Note: I primarily use pipewire now. I used to have more problems back when I used pulseaudio.
I have no idea why Pulse is so bad. During my last foray into Linux, I created a shortcut for killing and restarting Pulse and pinned it to the dock. I also replaced all my game shortcuts with scripts that reinitialized pulse, then ran the game, then reinitialized pulse again when the game was closed.
Ah, yes, the notorious
unfuck-audio.sh
script. It’s like a rite of passage for linux users.I hate to be this guy, but after being mad that Pop OS now defaults to pipewire, it’s pretty fucking nice. It’s stable and a little annoying to configure, but it works so much better than pulse. Perhaps consider switching?
My current distro also uses pipewire and I’ve had no issues. I haven’t even needed to configure anything. I originally went to Linux when my XP install died and I couldn’t afford a Win7 license. I was happy enough with Win10 to migrate to that when it came out, and now that Microsoft is forcing people onto Win11 I’m back to Linux as my primary. Pipewire and Proton really took Linux from ‘good enough’ to ‘actually quite nice’.
i currently have something similar with video output: if i turn off my monitor and turn it back on too fast (or if i disconnect/reconnect it), now there is no more picture, and i have to reboot per remote shell to get it back.
oh well, at least there’s an open issue in some github about it, so it will be fixed sometime in the future.
Pulseaudio. For a long time my Sony headphones had no working mic. Then one magical update, I had full HSP as well as A2DP sink. It was amazing - I could take teams calls without having to change headsets!

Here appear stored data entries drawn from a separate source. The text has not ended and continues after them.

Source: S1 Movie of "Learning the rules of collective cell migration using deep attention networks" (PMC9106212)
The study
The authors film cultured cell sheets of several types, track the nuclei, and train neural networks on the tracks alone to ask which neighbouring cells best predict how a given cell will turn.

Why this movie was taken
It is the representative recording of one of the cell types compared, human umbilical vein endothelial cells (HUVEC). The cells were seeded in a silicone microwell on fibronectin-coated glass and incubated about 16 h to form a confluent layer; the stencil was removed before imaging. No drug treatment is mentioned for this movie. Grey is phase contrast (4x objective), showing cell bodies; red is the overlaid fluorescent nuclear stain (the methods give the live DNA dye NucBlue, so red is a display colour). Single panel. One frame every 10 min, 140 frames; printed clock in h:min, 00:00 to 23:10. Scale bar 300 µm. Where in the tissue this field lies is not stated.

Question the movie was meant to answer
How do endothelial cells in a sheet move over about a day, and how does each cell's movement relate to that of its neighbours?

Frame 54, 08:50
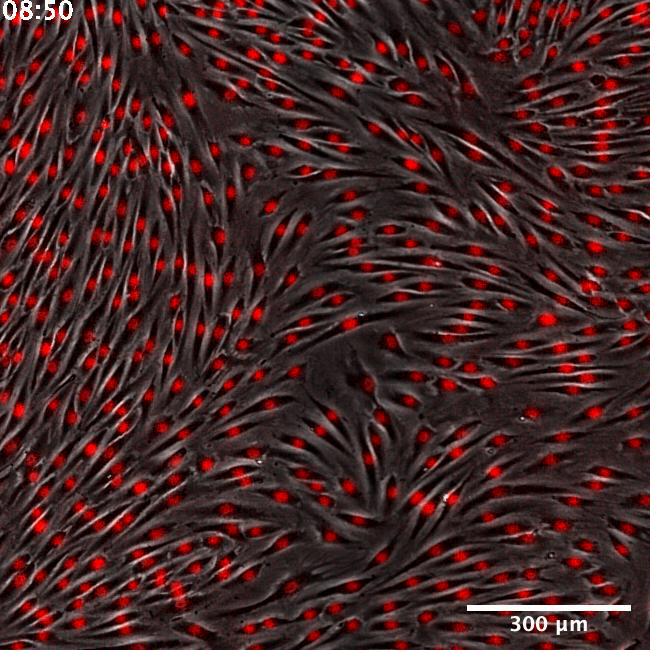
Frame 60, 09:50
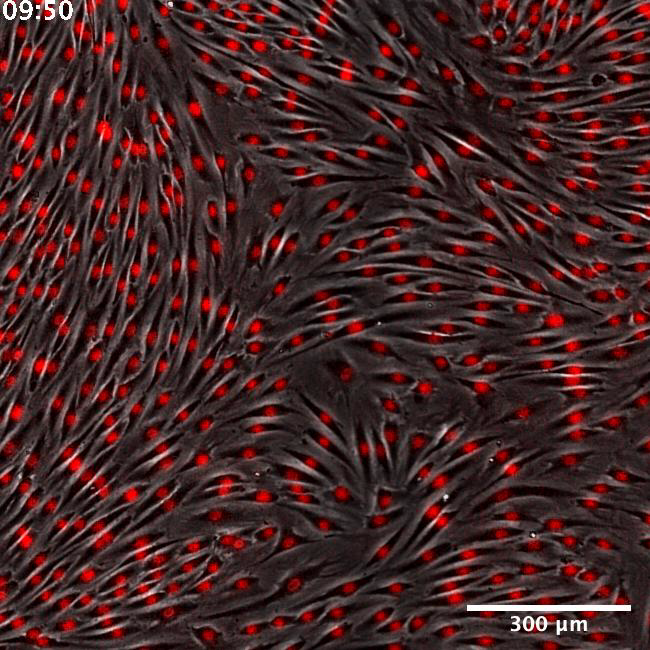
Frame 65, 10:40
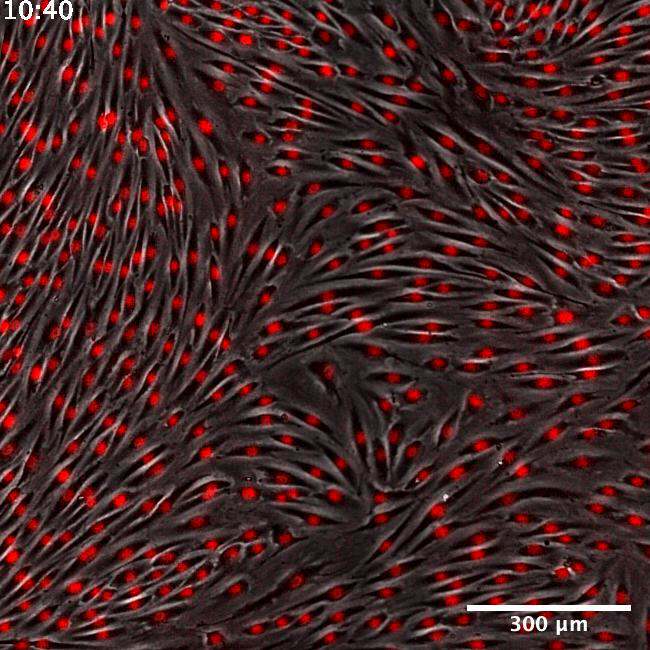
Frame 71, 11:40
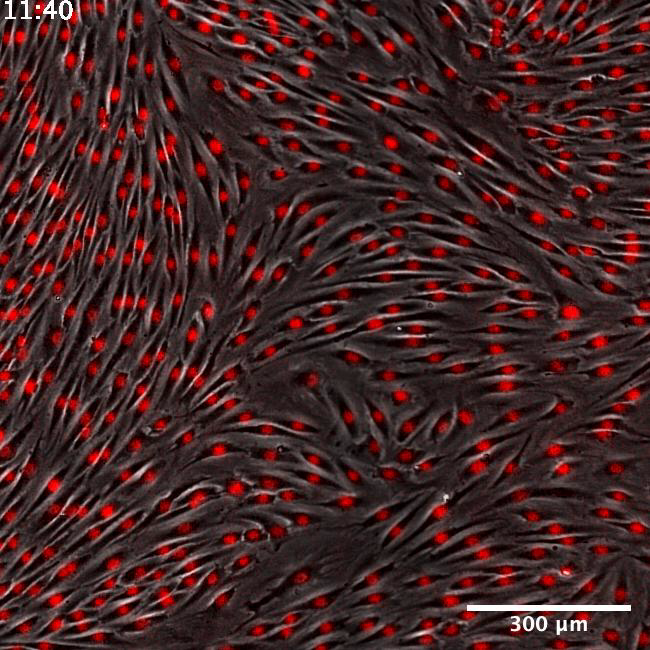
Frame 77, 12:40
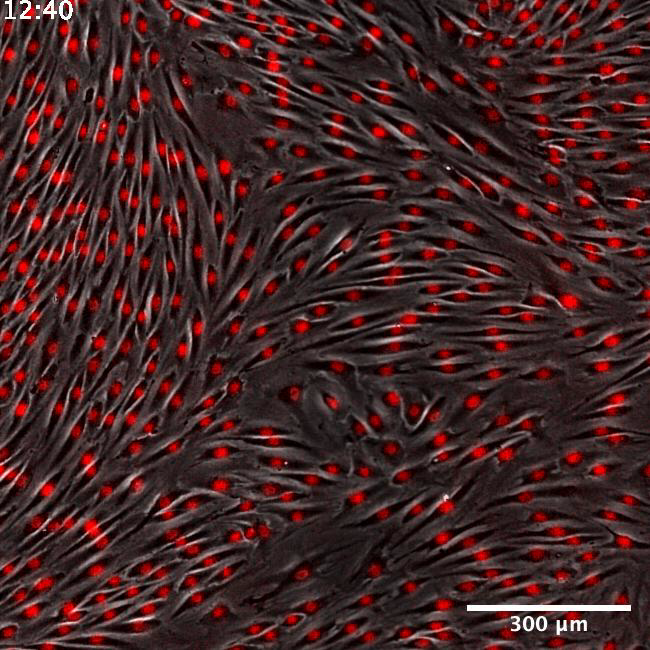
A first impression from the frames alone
One sparse patch fills within hours while a nearby one stays open for about 13 h. Frames: the central gap is entered from about 09:50 and is crossed by aligned spindles by 16-17 h. The patch below it, already flat near 09:50, stays nucleus-poor to 23:10 and shifts less than about 100 µm, although motile spindles border it. Faint oblique streaks cross it. Inference: open space alone does not recruit cells. The lower patch may be held by a slow, strongly adherent or tense spread cell, or its neighbours may simply lie parallel to its edge and slide past instead of pointing in. The second idea makes neighbour orientation at a gap's rim a rule for whether the gap fills.

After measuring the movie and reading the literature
Apparent holes may be oversized, flat cells
In one film of a blood-vessel cell sheet, one nucleus-poor patch stayed nearly free of nuclei for about 14 hours while a nearby one was crossed by other cells; each contained one flat cell, slow in the first and mobile in the second, but whether that cell covers the patch could not be proved.

Limits first. This is one HUVEC movie with two patches. No membrane label exists, and a line test run to assign the lower patch to a cell did not single out my candidate (weakest barrier in 10 of 58 frames). Adhesion, tension and senescence are untested.

The reader's contrast is real. The lower site is the most persistently nucleus-free fixed place in the field: no nucleus within 40 um of its core from frame 53 to the end, 14.7 h, against a median of 0.8 h and 7.5 h for the next site. The central site is crossed by three to five nuclei per two hours between frames 66 and 113. Drift and repeated frames are excluded. The lower patch does move, 121 um, and spindles enter it from about frame 128.

'Gap' is probably the wrong word. In frames 82-94 the lower patch is a flat outlined area with nucleus 428 inside it. A second nucleus, 471, lies in the central gap. Both can be followed for 140 frames, rank first and second of 282 in nuclear territory, and have low phase contrast around them (7th and 2nd percentile of 303). Territory is partly circular beside a void, and several rim cells are also flat. The clear difference is movement: 471 went 217 um net at the field's median speed, out of its patch; 428 went 74 um at less than half that speed. That fits the reader's slow spread cell, though shared cover by several cells is a serious rival, mainly after frame 104.

The rim-orientation rule is not supported. Both rims are mixed and orientation does not predict lifetime over 242 voids. Cells pointing at a void move along that line, but not net inward. A +1/2 defect stood at the lower site until about frame 61, and winding is almost always zero from frame 69 while the patch persists.

The slow-owner idea does not generalise either: larger cells are not slower, and owner speed does not predict void lifetime. Another long-lived void has no single owner visible. One of three other movies, of a different cell type, holds an analogous flat cell.

The source passages and nine figures examined do not report this. The nearest paper opened, PMC8907270, describes enlarged senescent cancer cells that look like empty space and act as obstacles. What is left as new is an endothelial pair, one slow and one mobile. I rate it an ordinary case of a known kind and a caution for nuclei-only tracking.

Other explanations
(1) Shared cover: flat edges of several rim cells (327, 281, 329, 428), especially after frame 104. Supported by the line test and by low phase contrast around several rim cells; against it the outline around 428 in frames 82-94. About 35% over the whole 14 h. (2) Rim-orientation rule: about 7% as main cause. Rim radiality is mixed for both (lower 0.15 to -0.02; central -0.08 to 0.12); lifetime vs rim orientation rho -0.09, p=0.15, 242 voids. Over 4,327 nucleus-void observations (not independent), cells pointing at the void move more along the radius (rho 0.35) but not net inward (rho -0.06). Positive control: cell axis predicts own motion, mean cos2 0.66, n=11,460. Radiality averages a whole rim, so a sector-level effect remains possible. (3) Topological defect: winding +1/2 at the lower site in nearly all sampled frames 29-61, then 0 from frame 69 apart from one value of -0.5 on the largest circle. It may have helped open the patch but does not persist; about 10%. (4) Bare or non-adhesive glass: normal occupancy there earlier (1.81 vs 2.38 per disc, 16th percentile, frames 1-59), late entry of cells; about 5%. (5) Unstained nucleus hidden in the patch: not excluded, about 5%. (6) Drift, repeated frames: rejected. (7) Fewer detected nuclei overall (516 to about 410; red also fades) cannot single out one site. Percentages overlap, as (1) and (3) can act together.

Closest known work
Nearest, opened by passages: PMC8907270. In confluent MDA-MB-231 cultures, spontaneously senescent, hugely enlarged cells 'very much appear to be empty spaces, free of cells', act as obstacles, and normal cells move along their edges. Same: apparent empty space as a spread cell that others skirt. Differs: cancer line, area sometimes over 100-fold; here HUVEC, about 2-fold nuclear territory, no senescence test. Left as new: one HUVEC field with a slow and a mobile candidate side by side. PMC13469578 opened by passages: simulated true holes, stabilised by tangential neighbours, nucleated by +1/2 defect pairs; same as the reader's rim rule, but for real holes and not supported here. PMC8835708, abstract only: giant multinucleate endothelial cells in human aorta; the two candidates here show one nucleus each. HUVEC senescence papers in checks not opened.

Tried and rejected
Rim orientation for lifetime and net inward movement: no support. General predictors of void lifetime: owner speed null (rho -0.02), owner territory weak (0.13), void size weak (0.16), mean rim speed weak (-0.17, p=0.009); five tests, voids not independent. Line test of ownership: did not identify 428 or 471. Void co-moving with 428: void centre wanders (SD 22-47 um), and 428 is on the rim in 47 of 64 frames, fewer than rim cells 327 (59) and 281 (52); 322 is within 110 um of the fixed site more often than 428 (92% vs 83%). Polyploid nucleus: not indicated; areas at the 79th and 58th percentile, mean red at 2nd and 0.5th, summed red below the field's 5th percentile (9,502 and 9,455 vs 10,011), in an 8-bit display movie. Single giant cell at the upper-right long-lived void: none seen.

Then one not-so magical update, poof it just went. I tried to scour the bug list in pulseaudio to find anyone who had experienced the same but found the bugtracker impossible to navigate without a login account.
So now I wait, and update, and pray for an update that restores this feature.
The answer is PipeWire. It’s a drop-in replacement for PulseAudio that works.
I think that’s just branding. I use the pipewire / wireplumber stack for a while and have not noticed any big gains over vanilla pulse
FYI, Pulse and Pipewire are two different audio servers, not just branding.
Pipewire should be more like JACK, but easier to use like PulseAudio. That was the whole point of it.
I heard that he wrote that song after visiting an underground mall in Japan. How gnarly was that mall, that it made Jamaroquai write a song about technology being fucked up?
Japan is in the 23th century already
In tech: maybe
Other than that it often feels like 1950s America
Even in tech, there are things that probably haven’t changed in the past 25 years
True, but I give them the fax machines in their public offices and floppy disks on trains because the service works. I’d rather have it this way than switching everything to the newest ipads and breaking the service on the way.
True, it’s a lot of paperwork and not the most efficient, but I can trust that it will work
I’ve never had Linux sound issues I got no idea what u guys are always on about.
Does your distro use pipewire by any chance? That would explain the lack of issues.
Wrong OS, that’s Windows.
Since Pipewire came around that means. Before… well… let’s not talk about the collective Pulseaudio trauma.
Which is fixed after just reinstalling the driver …
Oh god, I had such weird issues with audio on my manjaro desktop with pulseaudio … Never touched anything related to sound on that system again, out of fear everything would break down again. I didn’t switch to pipewire until years later.